- _Requirement_
Scan the data below and report how many lines include the word "NEBD". Nothing else is wanted.

- _Excerpted data_

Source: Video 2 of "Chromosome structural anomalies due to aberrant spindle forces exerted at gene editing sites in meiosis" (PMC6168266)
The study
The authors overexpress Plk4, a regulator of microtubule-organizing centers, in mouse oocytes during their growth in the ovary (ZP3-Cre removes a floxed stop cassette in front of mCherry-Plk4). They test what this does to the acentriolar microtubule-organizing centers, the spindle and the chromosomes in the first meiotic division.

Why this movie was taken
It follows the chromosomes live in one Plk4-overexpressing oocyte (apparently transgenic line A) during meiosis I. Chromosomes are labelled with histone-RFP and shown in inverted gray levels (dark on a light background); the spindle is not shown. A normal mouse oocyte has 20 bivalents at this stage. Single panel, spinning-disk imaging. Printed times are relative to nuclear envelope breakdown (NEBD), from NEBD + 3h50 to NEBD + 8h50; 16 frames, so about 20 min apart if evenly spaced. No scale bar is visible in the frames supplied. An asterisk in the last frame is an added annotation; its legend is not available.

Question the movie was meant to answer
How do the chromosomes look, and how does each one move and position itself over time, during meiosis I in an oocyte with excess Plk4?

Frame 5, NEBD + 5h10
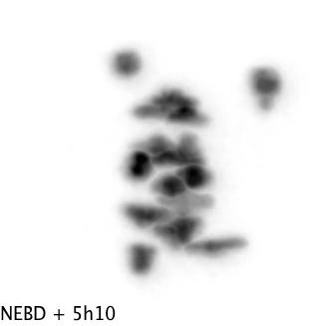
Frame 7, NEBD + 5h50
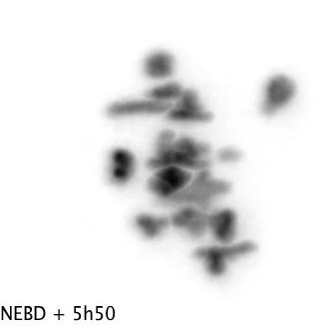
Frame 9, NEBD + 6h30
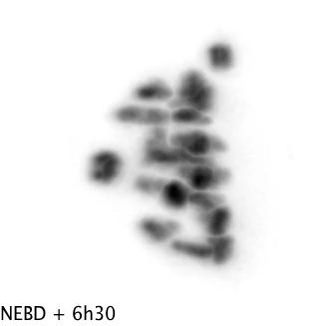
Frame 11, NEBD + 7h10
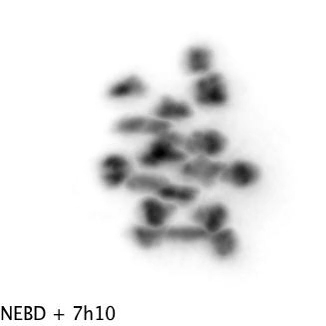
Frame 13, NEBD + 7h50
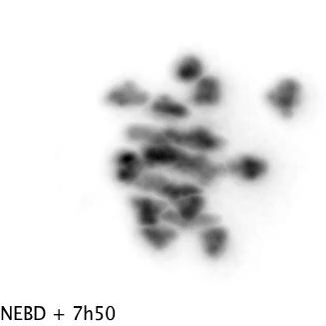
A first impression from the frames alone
The tail of the shuttling bivalent turns toward the opposite flank before the bivalent goes there. Seen: while stranded, the bivalent's short tail points along the band at 5h10 to 5h30, swings toward the band by 5h50 and is longest and most crosswise at 6h10. By 6h30 that position is empty, and at 6h50 a body of similar size lies on the opposite flank. At 8h50 a similar body on that flank carries a side lobe on its outward side, away from the band. If it is one object, the tail trails toward the opposite pole before crossing and leads after it. Known: in centromere-labelled bivalents such a tail can end at a kinetochore. Inference: the tail may show a newly captured kinetochore pulling for tens of minutes before the old attachment releases, so the switch would be slow gain followed by fast release.

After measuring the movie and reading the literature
Stranded chromosome body turns once before crossing
In one mouse egg, a chromosome body stranded beside the others stayed in place while its short tail swung about 50-60 degrees inward, and it was then apparently found on the other side; this swing was clear before only one of three apparent crossings, and what pulled it was not visible.

In this Plk4-overexpressing oocyte one large chromosome body appears now on one flank of the metaphase band, now on the other. The first reader proposed that its tail turns toward the far side before the body goes there. I see this clearly before one of three apparent crossings. The mechanism offered, a new attachment gained before the old one is released, needs kinetochore and microtubule labels and faster sampling; it cannot be tested here.

The clear case is real in the pixels. From 5h10 to 6h10 the body stays 7-8 um right of the cluster centre, moving about 1 um per frame. Its tail turns from along the band (-90 degrees; about -84 at 5h30, where three of eight thresholds disagree) to -121 and then -143, and reaches 1.9 core radii. Control bodies give at most 1.51, and the neighbouring bivalent turned about 10 degrees.

The rest is weaker. At 6h50 the body touches a neighbour and its tail cannot be scored. Before the last crossing the tail is nearly absent at 7h30, then partly inward at 7h50 and 8h10 without turning further, within the control range. At 8h50 it points outward, as reported. At 4h50 a weak tail points partly inward while the body moves outward, against the rule.

That this is one object is inferred. Its signal leaves the right at 6h30 while a blob near the band end rises from 96 to 189, and 115 appears on the left at 6h50; later values fit less well, ending at 142.

Ordinary re-orientation of a bivalent that has not bi-oriented is the best reading, at even odds. Passive tumbling is possible. So is the large piece of broken chromosome 9, which would have a single kinetochore pair, though its expected signal is lower than measured. Fixed oocytes in Videos 5 and 6 show CREST spots beside pointed ends in projection, but a 3D proximity test found one at only some ends and none in Video 6, so the link from tail to kinetochore is not established.

The paper describes only the small fragment's movement; the tailed body is visible but unmarked in Fig 4A. The nearest paper opened, PMC5957430, scores re-orientation jumps in fly spermatocytes, once with the partner kinetochore pulled the other way in between, and says mouse oocytes re-orient repeatedly. What is left as new is one slow, late example. Kinetochore and microtubule imaging every 1-2 min over many excursions would decide it.

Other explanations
(1) Passive 3D tumbling unrelated to the crossing: 0.25. For: 1 of 3, shortening at frame 6, unstable angle at frame 12, counter-case at frame 4. Against: steady turn and lengthening over frames 6-8 with the body still. (2) The body is the large fragment of broken chromosome 9, with one kinetochore pair, so turning and crossing are one pair swapping poles: 0.2. For: the small fragment is in this oocyte, Fig 4C large fragments are often off-plate, the Video 4 large fragment shows one CREST spot, one Fig 4I large fragment is tapered, and the outward tail at frame 16 fits a leading kinetochore. Against: signal 108-142 is about or above one twentieth of the total, while about 0.77 of an average bivalent is expected (inference from break position); the body at the top of the band (77-87 in frames 4-9, excluding frame 7) fits better; the Video 4 fragment is rounded with no tail; a leading kinetochore does not fit frame 4. Signal is rough: 8-bit display, projection type not stated. (3) Two different bodies on the flanks: 0.05. For: 20 min gaps, overlap at frames 9, 11 and 15, the 142 value. Against: signal bookkeeping at frames 8-12. (4) Field rotation, drift or threshold noise for frames 5, 7, 8: very unlikely.

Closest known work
PMC5957430 (nearest; opened in passages): Drosophila spermatocyte kinetochore tracking. Same: plots kinetochore-axis angle, scores re-orientation as a jump to one pole then the other, one event in each of five cells; in one of these five the partner kinetochore was pulled slightly toward the opposite pole between jumps. States that mouse oocyte meiosis I involves multiple re-orientation cycles, citing Kitajima 2011 (not opened). Differs: minutes, normal cells, kinetochores visible. Left as new: one slow, late example in a Plk4 oocyte. PMC8003821 (opened in passages): review of error correction and oscillation citing Nicklas and Koch 1969; no tail timing in the passages read. PMC12457643 (opened in passages): mouse oocyte misalignment with altered Kif11 dose; no tail result in passages read. PMC2107850 (Nicklas and Koch 1969): tried, not in the open collection. PMC8061696 and PMC4507009: search openings only.

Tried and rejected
Whole-field rotation at frames 5-8: neighbour turned about 10 degrees. Threshold noise: rejected for frames 5, 7, 8, 16 only; weaker tails fall within the control range. Tail as the small fragment: it is elsewhere at frame 8 (286,172). Spindle axis from cluster PCA: too round (ratio 1.25-1.75), so pole directions in a check rest on assumed poles. Naming the body by signal: not decisive. 3D centromere test of tail ends in fixed movies: mixed, did not establish the tail-kinetochore link.

- _Answer below_
6